Payroll Connectivity Firm Pinwheel Raises $50M

payroll

Payroll connectivity API firm Pinwheel says it’s preparing to expand after raising $50 million in a Series B funding round.

The New York-based firm announced the funding in a news release Tuesday (Jan. 18), saying it would use the money to triple its headcount to 180 workers, focusing on engineering roles.

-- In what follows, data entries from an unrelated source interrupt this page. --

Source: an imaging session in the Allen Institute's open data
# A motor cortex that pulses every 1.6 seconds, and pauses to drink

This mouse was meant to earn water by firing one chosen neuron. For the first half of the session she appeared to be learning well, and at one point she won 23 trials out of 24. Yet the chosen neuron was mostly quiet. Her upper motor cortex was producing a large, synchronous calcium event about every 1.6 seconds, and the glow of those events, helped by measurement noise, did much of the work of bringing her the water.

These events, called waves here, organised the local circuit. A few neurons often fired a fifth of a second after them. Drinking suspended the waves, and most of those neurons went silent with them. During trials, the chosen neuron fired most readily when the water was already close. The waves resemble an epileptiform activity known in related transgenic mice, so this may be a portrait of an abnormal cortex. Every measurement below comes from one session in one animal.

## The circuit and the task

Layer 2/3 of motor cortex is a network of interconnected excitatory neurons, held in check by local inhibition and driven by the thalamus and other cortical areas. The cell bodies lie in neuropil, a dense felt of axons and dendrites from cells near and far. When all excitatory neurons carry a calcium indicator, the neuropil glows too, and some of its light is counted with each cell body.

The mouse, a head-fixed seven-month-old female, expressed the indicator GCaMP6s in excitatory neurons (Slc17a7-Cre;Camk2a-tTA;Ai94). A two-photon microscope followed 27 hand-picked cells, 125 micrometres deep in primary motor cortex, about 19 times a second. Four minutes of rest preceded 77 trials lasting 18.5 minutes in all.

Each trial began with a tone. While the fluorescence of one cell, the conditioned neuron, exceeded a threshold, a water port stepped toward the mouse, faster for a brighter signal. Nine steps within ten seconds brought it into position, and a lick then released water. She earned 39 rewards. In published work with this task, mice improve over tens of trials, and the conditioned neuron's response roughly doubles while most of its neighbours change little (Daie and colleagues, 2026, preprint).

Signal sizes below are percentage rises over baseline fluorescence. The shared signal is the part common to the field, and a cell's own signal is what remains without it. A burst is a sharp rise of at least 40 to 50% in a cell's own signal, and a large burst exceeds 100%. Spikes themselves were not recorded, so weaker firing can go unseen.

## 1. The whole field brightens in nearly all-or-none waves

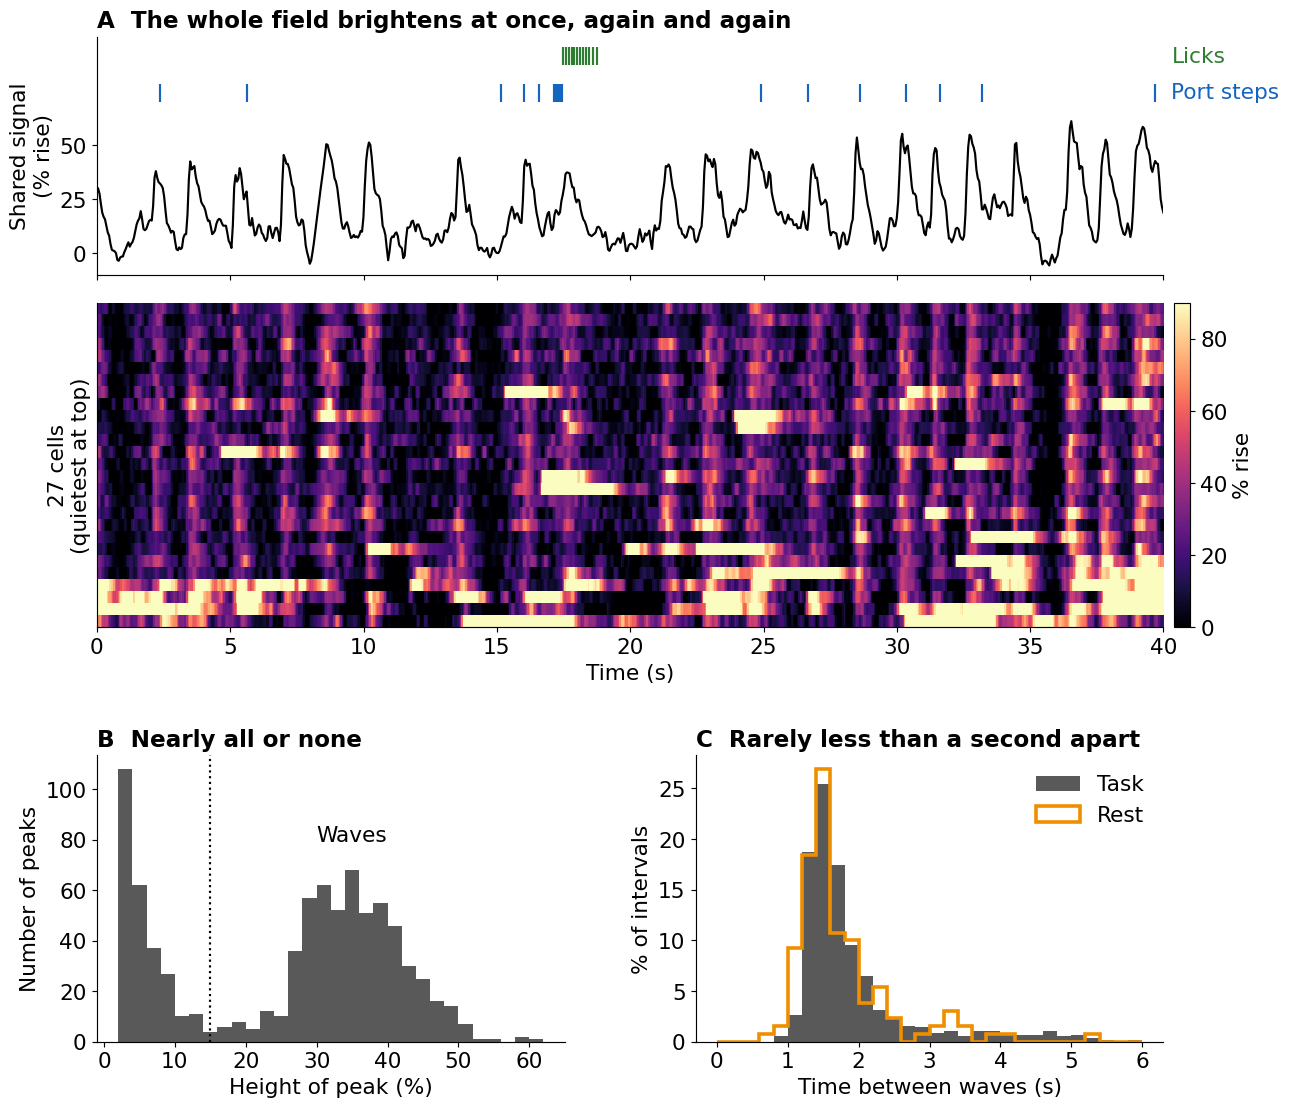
The field produced 567 waves during the task. In a typical wave all 27 cells brightened together, including cells that hardly ever burst. The shared signal rose in about 0.1 seconds and stayed above half its height for just over half a second. The median wave was 35% high, and half of all waves lay between 30% and 40%. A clear gap separated them from the small fluctuations in between.

The median interval was 1.6 seconds, and only about one in a hundred was shorter than a second. The task did not create this rhythm. At rest the waves had nearly the same height, 37%, and the same spacing. Brain movement, sampled about once a second, is a poor explanation: it accounted for at most 8% of the shared signal's variance, and the signal fluctuated no less when the brain was stillest.

Because even near-silent cells brightened by a similar fraction, the first jump of each wave probably comes mostly from neuropil. A fixed size and a minimum spacing suggest a regenerative event, in which excitation spreads until it triggers inhibition or depletes synapses, and the network must recover before it can ignite again. The source could lie elsewhere and reach this field through incoming axons.

Steinmetz and colleagues (2017) described events resembling interictal spikes, the brief discharges seen between seizures, in several GCaMP6 mouse lines. Those events were large and stereotyped, recurred 0.1 to 0.5 times a second, and had a refractory period of 0.5 to 1 second. They occurred occasionally in mice sharing this animal's driver genes or its indicator gene. The waves here, at 0.5 a second, fit the fast end of that description. Healthy cortex also fluctuates slowly during quiet wakefulness (Poulet and Crochet, 2019), and only an electrical recording could settle the matter. Their uniformity makes epileptiform activity my preferred reading. Genes are not the only candidate cause, since the mouse's cortex had received two injections, of unrecorded content, eleven weeks earlier.

## 2. Four neurons often answer a wave a fifth of a second late

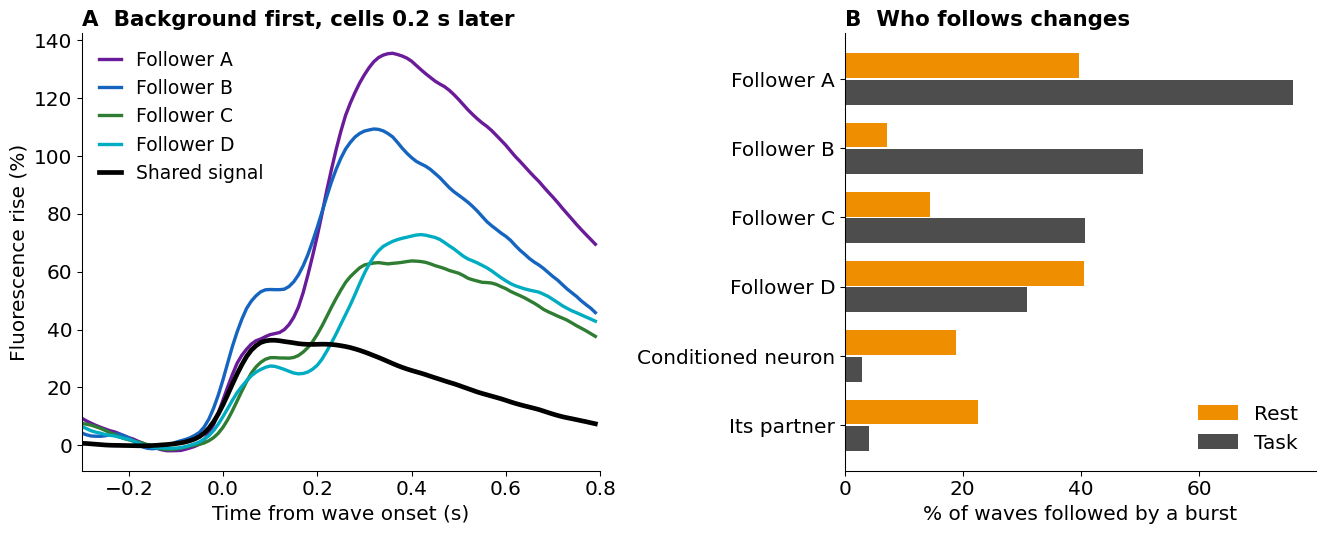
Most cell bodies added little to a wave, but four often did. These followers, A to D, burst after 76%, 50%, 41% and 31% of task waves. None of the other 23 cells did so after more than 12%.

The followers brightened in two stages. They first jumped with the rest of the field, then levelled off, then climbed again. The second climb was steepest 0.21 seconds after wave onset in A and B, 0.24 seconds in C and 0.26 seconds in D. Differences among the four are only about one imaging frame, but the delay common to them spans four or five. A sluggish indicator would give one smooth rise, so the plateau points to two separate episodes of calcium entry. These bursts come too late to be starting the waves.

The timing suggests a rebound. In anaesthetised rats, stimulating the motor thalamus makes motor cortex fire, fall silent and fire again after 200 to 300 milliseconds, a sequence attributed to thalamic neurons rebounding from inhibition (Kim and colleagues, 2026). Each wave here may likewise bring a volley of excitation, then inhibition, then a release in which the most excitable cells fire. That is a guess from timing, since neither inhibitory cells nor the thalamus were observed.

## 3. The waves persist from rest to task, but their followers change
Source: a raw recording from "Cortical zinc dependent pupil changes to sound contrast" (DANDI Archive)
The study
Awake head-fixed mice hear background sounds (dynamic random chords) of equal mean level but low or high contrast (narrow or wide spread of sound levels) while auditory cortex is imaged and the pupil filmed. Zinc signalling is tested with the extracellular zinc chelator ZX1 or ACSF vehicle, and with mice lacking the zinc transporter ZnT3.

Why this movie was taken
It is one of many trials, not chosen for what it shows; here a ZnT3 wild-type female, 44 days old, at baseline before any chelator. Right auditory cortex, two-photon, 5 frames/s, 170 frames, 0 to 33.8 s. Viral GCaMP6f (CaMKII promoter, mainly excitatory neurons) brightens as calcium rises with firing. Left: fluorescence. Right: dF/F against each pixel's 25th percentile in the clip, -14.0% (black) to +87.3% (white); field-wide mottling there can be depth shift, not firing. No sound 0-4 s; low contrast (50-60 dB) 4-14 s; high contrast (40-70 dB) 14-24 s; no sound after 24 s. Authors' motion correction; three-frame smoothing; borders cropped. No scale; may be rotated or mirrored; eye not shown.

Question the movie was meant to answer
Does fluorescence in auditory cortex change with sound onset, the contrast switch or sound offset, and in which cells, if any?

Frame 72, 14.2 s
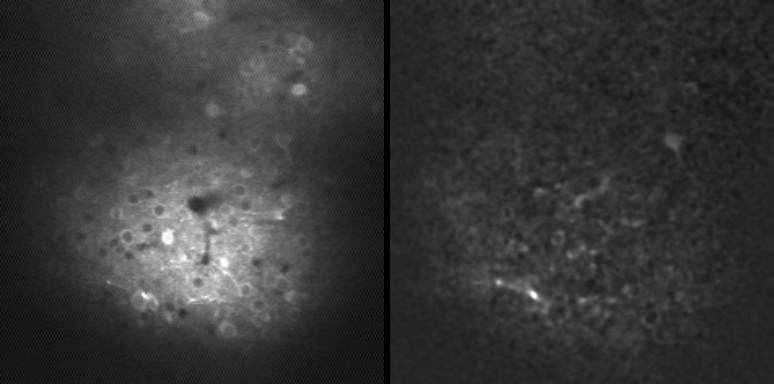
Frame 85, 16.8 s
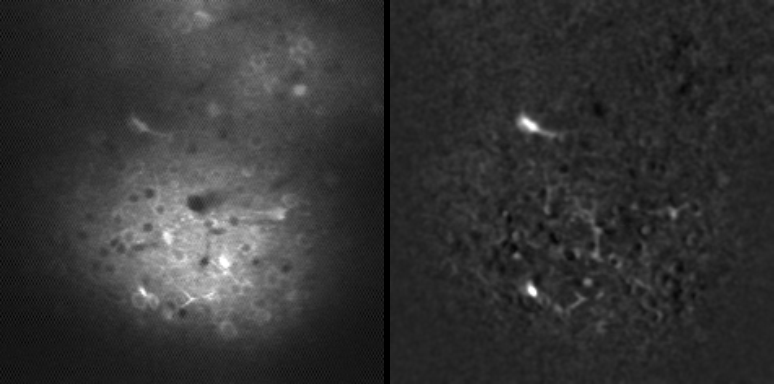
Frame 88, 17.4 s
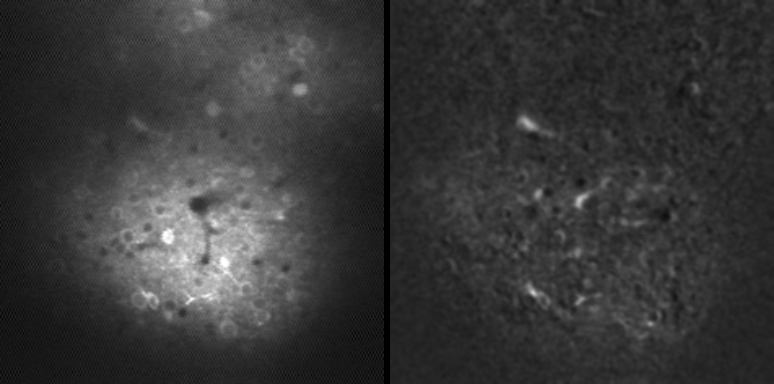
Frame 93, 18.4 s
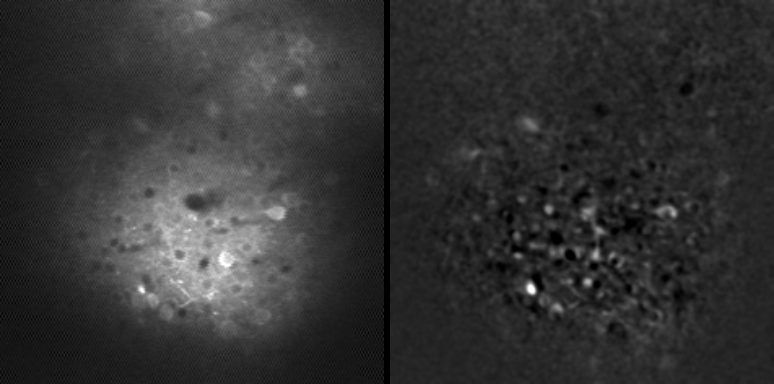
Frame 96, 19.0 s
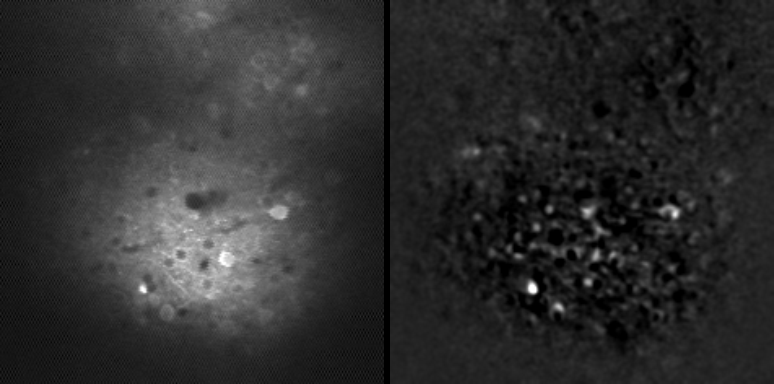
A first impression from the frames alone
One candidate cell whose raised signal roughly spans the high-contrast period, beginning as a beaded process at the switch. Seen: the beaded process that lights at 14.0-14.2 s ends at the same place as the compact spot that stays raised from 14.4 to 16.4 s. The later displacement opens that spot into a crescent-shaped soma (19.4 s). Together they suggest one neuron, with its soma just off plane and a neurite in plane. This place is inconspicuous in dF/F before 14 s, raised in most frames through 24.0 s, weaker near 17.2-17.4 s, fading by 24.2 s and no longer obvious from 25.0 s on. The first 2.4 s come before the large displacement, so focus does not easily explain the start. Inference: this could be a contrast-preferring or strongly driven cell that fires through the louder chords. The later part is heavily confounded by depth, and this is one trial.

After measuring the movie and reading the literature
One neuron brightens while high-contrast sound plays
In one trial, one neuron in a mouse's auditory cortex lit up when the background sound switched to a wider mix of loud and soft tones and brightened in bursts until just before that sound ended; similar spots appeared in two of five other mice, clearly in one and more weakly in the other.

The question is whether a single auditory cortical neuron is driven by high-contrast sound. Three needed tests are missing: other trials of this cell, a z-stack and body video. One available test failed: in the mouse hearing high contrast first, a candidate spot no longer fits the block once displaced frames are removed. Contrast preference is therefore not shown.

What is seen is firm at the start. In this one trial a beaded process and the bright spot it joins rise at the frame of the switch, about 28-29 standard deviations above their earlier level. The plane is still, and neighbours at matched depth change far less. A continuous line links the two, and as the tissue moves the spot slides into a crescent soma and back. One neuron with its soma just off plane is the simplest reading.

The duration holds with limits. A blind boxcar fit on a uniform grid gives start 13.8 and length 10.6 s, r 0.96, unchanged when displaced frames are dropped, r 0.95. But the activity comes in bouts. It dips near 17.4 s in an almost restored plane, rises again at 22.2-22.6 s, and begins to fall at 23.6-23.8 s, before the sound ends. Between 18.2 and about 23 s depth has no match, so firing there is untested.

Chance remains the main rival. Many cells here fire with no relation to sound; I estimate one in seven for a single onset at this switch. Over six movies, 7 of 136 boxcar-like spots fall on the high-contrast block against 1.4 for a uniform grid, but the spots are not independent and one of the seven fails on masking. Two of five other mice support it: AA0310 clearly, with puncta rising at the same frame, and AA0323 after ZX1 more weakly, its end confounded by depth. Two show nothing. The ZX1 example gives no test of zinc.

Pupil size rises only later, so general arousal does not easily explain the start, though a small early movement cannot be excluded. The cause is inferred: louder tones within the wider range may cross this cell's threshold, with no coding of contrast itself. No projection or excerpting was used; smoothing can move onset by one frame but cannot make the plateau.

Strong transients at contrast transitions are already known in mice (PMC10412650), and contrast-tuned cells in marmoset (PMC4977316). What is left as new is an example of sparse bout-like activity through a 10-s block in soma and neurite. The source paper could not be opened. This is a lead worth testing across all trials of these fields in both orders, not a finding.

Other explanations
1. Spontaneous event by chance. For: many unlocked transients (1.9, 15.9, 22.7, 28.5, 31.7, 33.5 s); from about 12 stable-plane onset times I estimate 0.14 for one within 0.2 s of this switch. Against: joint start and length. Across six movies 7 of 136 boxcar-like spots fall on the high-contrast block where a uniform share of the template grid (1.06%) would give 1.4; but spots are not independent, onsets are not uniform, one of the 7 (279) then fails, and two in 261 may be one process. About 0.2.
2. Depth shift. For: correlation falls to 0.34 at 19.8 s and exposes the crescent. Against: plane stable at 14.0-16.4 s; matched depth 654 against 468; masked fit unchanged. Refuted as cause of the start; 0.35 that it creates much of the apparent continuity at 18-22 s, which is untestable here.
3. Arousal or movement driven by the sound change. For: pupil 123-173% from 18 s; field +3.8% at 14 s here; PMC13326863 shows sound-evoked twitches. Against: onset precedes the 2-s-binned pupil rise and the displacement; no body video. About 0.25.
4. Neurite and soma from different cells. For: bead falls by 16.4 s while the spot stays bright. Against: continuous line, same onset, continuous slide. About 0.15.
5. Projection, averaging or excerpting. Whole trial, no projection, dF/F panel not used. The three-frame smoothing can shift onset by one frame but cannot make a 10-s plateau; authors' motion correction leaves depth uncorrected (rival 2). About 0.03 for the start.

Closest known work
Nearest opened: PMC10412650 (passages): mice, chord backgrounds switching contrast after 3 s; Methods exclude responses around transitions so that strong transients do not dominate the model fit. Same: strong neuronal transients at contrast transitions. Differs: spikes, 3-s blocks, no neurites, gain as the measure.
PMC4977316 (passages): says contrast-tuned neurons are relatively common in awake marmoset auditory cortex, citing Barbour and Wang 2003. Differs: primate, spectral contrast, peak at intermediate contrast.
PMC3133688 (passages): ferret; gain adapts to high contrast with median 86 ms. Differs: test-sound gain.
PMC7191518 (passages): reports slight depolarisation in high contrast (-52.39 against -52.62 mV).
PMC6230796 (passages): contrast gain control in mouse, multiunit.
PMC7459331 (passages): sparse bursting cells for learned sounds.
PMC13326863 (passages): sound-evoked movement, for rival 3.
PMC2214813, PMC5876454: listing only, not opened.
Left as new: only this example of sparse, bout-like calcium activity within a 10-s high-contrast block, in soma and neurite together.

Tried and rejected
My first boxcar grid held extra templates at the designed times; it was redone on a uniform grid. My earlier statement that ZX1 movie 270 shows nothing was wrong: on the uniform grid (254,346) fits 13.6/9.8 s, r 0.92, and (182,258) 13.6/9.8 s, r 0.86. The first is a visible ring cell, 572 at 13.4 to 674 at 14.0 s while its surround went 485 to 521; but plane correlation fell 0.98 to 0.95 then and 0.89 to 0.64 at 24 s, so its end is depth-confounded. Movie 261 (160,108), r 0.89, rises from 387 to 477 and returns to 390 at 16.0 s, so it is intermittent. 261 (162,202), r 0.83, may be the same process as (134,204). 279 (274,184) fits 4.0/10.2 s unmasked but 1.4/13.0 s masked, with a depth change at sound onset and a fall before the switch. Event census and step-blob count were dominated by depth shifts; the step count at 14.0 s is matched at 36% of times. The percentile boxcar count stays 1 for blocks starting 12-15 s, so it gives poor timing. It found no spots in 270.

This will allow Pinwheel to continue work on its early wage access (EWA) efforts and explore new areas like tax preparation.

Pinwheel says its mission is “to help create a fairer financial system by providing an API that makes it easy for businesses to securely connect payroll accounts to their applications with consumer permission.”

Read also: MX Joins Forces with Pinwheel on Payroll Connectivity, Income Verification

This can help financial institutions provide equal access to services for everyone, including the bulk of Americans considered “financially unhealthy,” the firm said.

Among the tools offered by Pinwheel is real-time data about income that can be used to enable things like EWA, in which a person can get money as soon as they’ve earned in instead of having to wait for a paycheck.

“I’m particularly passionate about addressing the vicious cycle of paycheck-to-paycheck-living that plagues almost 80% of people in the United States, by developing products that will power EWA and dynamic lending opportunities,” said Kurtis Lin, co-founder and CEO of Pinwheel.

“I look forward to a world where people are proactively offered new terms of payment for a personal loan should they lose their job, or earlier access to their paycheck in a time of crisis instead of facing payday loan sharks.”

The funding round was led GGV Capital, along with returning investors Coatue, First Round Capital, and Upfront Ventures, plus new investors that included AMEX Ventures, Indeed, Kraken Ventures and Franklin Templeton.

Last year, Pinwheel collaborated with the financial data platform MX to offer customs expanded coverage of income verification, improved financial guidance and better underwriting models for stronger lending decisions.